INFORMATION PROVIDED:

........

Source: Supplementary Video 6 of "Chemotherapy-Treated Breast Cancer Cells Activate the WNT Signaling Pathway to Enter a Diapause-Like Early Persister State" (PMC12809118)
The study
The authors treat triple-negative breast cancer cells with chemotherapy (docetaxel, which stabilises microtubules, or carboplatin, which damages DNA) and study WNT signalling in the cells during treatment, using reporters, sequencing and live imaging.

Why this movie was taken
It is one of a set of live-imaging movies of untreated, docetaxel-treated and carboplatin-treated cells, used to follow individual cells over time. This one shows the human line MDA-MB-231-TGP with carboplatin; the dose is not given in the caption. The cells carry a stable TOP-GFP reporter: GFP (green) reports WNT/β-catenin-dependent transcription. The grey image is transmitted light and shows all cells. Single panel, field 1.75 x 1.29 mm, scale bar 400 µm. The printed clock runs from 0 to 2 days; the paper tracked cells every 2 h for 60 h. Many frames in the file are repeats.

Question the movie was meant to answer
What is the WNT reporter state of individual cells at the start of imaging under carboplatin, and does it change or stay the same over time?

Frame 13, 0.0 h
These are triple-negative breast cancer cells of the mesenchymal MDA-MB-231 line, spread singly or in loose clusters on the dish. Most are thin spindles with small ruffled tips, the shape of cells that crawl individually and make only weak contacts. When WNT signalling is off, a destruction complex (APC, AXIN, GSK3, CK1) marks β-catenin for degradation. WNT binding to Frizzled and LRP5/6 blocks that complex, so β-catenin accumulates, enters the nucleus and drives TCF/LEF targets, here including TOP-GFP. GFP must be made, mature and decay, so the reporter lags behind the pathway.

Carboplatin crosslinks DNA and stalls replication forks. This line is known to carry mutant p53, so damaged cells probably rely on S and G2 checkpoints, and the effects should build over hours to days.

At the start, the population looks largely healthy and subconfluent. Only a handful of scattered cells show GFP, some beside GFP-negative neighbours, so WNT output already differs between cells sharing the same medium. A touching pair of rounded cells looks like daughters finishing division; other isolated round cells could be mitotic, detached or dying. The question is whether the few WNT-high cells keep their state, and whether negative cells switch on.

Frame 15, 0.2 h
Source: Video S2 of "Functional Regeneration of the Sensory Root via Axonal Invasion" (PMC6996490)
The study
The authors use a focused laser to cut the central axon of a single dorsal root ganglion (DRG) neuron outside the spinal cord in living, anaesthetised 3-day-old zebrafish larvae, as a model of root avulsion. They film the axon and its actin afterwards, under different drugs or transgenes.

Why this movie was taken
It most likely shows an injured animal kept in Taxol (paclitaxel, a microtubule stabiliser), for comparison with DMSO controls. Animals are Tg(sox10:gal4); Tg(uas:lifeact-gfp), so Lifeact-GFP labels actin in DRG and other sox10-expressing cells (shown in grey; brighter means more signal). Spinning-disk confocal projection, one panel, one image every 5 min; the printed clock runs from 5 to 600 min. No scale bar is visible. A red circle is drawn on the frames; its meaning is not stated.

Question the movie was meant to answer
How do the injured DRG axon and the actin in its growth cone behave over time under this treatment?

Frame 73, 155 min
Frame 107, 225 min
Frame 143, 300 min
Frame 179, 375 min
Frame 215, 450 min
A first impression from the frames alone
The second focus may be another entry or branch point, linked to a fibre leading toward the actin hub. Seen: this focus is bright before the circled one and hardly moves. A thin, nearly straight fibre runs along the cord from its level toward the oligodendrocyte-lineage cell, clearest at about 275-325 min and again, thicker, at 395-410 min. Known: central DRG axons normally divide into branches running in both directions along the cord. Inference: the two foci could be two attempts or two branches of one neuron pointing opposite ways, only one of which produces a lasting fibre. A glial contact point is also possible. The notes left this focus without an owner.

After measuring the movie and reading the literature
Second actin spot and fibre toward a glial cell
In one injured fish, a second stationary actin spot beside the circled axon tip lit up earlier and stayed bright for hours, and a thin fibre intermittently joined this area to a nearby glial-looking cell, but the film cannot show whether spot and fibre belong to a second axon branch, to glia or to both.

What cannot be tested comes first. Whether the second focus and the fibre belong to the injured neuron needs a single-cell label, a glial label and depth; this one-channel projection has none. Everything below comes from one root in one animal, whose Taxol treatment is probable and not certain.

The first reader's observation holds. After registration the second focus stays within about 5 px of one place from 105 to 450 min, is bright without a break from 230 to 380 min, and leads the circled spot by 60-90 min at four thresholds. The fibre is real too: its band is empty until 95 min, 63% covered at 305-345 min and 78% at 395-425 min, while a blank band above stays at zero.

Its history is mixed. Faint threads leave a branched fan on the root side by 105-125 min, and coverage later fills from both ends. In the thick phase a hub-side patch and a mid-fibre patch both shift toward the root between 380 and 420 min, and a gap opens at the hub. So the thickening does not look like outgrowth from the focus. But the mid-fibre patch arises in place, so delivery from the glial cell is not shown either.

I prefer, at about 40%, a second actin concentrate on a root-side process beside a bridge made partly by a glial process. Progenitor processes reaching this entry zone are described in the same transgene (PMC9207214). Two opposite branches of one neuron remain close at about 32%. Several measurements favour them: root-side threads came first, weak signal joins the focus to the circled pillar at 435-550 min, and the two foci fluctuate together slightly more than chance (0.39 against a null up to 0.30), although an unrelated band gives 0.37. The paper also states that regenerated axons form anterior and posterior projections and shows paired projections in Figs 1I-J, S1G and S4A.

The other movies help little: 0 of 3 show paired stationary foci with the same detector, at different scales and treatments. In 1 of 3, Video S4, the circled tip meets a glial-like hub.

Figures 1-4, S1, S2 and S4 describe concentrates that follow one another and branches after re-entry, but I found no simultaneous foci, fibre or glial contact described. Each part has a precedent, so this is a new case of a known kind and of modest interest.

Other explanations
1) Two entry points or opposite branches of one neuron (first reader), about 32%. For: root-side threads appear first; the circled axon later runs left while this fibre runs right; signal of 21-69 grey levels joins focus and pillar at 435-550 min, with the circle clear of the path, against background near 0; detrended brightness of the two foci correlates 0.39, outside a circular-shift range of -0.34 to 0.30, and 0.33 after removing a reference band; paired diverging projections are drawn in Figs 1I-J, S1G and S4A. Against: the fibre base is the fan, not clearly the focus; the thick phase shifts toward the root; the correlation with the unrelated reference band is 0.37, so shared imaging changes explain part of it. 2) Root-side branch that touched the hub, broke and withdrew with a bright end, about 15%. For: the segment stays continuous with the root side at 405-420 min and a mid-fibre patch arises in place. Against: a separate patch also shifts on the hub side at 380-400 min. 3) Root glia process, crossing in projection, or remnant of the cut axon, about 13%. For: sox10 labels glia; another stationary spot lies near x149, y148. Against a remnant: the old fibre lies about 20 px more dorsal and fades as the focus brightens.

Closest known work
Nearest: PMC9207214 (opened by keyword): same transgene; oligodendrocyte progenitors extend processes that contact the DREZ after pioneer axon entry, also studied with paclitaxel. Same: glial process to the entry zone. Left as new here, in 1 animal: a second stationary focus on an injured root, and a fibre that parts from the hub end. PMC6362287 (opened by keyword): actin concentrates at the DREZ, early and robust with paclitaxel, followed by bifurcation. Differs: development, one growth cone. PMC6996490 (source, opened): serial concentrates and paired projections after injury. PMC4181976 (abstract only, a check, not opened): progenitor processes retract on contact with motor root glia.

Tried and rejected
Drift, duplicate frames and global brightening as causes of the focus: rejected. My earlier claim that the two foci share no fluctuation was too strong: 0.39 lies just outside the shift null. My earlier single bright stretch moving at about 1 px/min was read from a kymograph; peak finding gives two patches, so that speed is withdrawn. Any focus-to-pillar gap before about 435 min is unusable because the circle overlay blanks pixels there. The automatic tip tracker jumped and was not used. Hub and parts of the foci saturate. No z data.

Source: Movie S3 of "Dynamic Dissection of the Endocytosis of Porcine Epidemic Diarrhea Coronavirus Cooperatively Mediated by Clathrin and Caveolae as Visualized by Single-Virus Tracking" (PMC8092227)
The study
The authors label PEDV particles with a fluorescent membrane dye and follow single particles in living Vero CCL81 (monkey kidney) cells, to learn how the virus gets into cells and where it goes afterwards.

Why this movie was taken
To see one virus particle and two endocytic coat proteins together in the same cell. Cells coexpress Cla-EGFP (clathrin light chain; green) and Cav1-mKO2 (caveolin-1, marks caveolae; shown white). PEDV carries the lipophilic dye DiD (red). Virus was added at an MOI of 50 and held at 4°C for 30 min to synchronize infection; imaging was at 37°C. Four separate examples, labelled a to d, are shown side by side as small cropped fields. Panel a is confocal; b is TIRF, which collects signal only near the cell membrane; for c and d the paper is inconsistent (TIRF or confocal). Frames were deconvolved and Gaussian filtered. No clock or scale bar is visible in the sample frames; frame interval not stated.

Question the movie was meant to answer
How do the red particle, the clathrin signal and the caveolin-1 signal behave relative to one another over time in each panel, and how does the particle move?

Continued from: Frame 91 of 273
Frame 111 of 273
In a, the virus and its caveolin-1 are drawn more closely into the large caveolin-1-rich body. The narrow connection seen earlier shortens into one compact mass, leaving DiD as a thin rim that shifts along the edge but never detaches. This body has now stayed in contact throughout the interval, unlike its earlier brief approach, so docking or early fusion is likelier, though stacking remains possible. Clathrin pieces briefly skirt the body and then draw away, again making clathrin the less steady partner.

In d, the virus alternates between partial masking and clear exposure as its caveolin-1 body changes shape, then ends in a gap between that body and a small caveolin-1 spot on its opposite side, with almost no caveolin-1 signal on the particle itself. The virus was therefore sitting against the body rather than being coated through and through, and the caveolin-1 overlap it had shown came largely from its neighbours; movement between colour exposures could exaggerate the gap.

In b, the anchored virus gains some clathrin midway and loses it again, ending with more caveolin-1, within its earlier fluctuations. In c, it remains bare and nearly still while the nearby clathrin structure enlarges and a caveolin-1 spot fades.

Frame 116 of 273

........

WORK ORDER: Beginning at the line above that contains "To see one virus", return each line exactly through the line that contains "Continued from: Frame 91 of 273", and no others.

COMPLETED TASK:
To see one virus particle and two endocytic coat proteins together in the same cell. Cells coexpress Cla-EGFP (clathrin light chain; green) and Cav1-mKO2 (caveolin-1, marks caveolae; shown white). PEDV carries the lipophilic dye DiD (red). Virus was added at an MOI of 50 and held at 4°C for 30 min to synchronize infection; imaging was at 37°C. Four separate examples, labelled a to d, are shown side by side as small cropped fields. Panel a is confocal; b is TIRF, which collects signal only near the cell membrane; for c and d the paper is inconsistent (TIRF or confocal). Frames were deconvolved and Gaussian filtered. No clock or scale bar is visible in the sample frames; frame interval not stated.

Question the movie was meant to answer
How do the red particle, the clathrin signal and the caveolin-1 signal behave relative to one another over time in each panel, and how does the particle move?

Continued from: Frame 91 of 273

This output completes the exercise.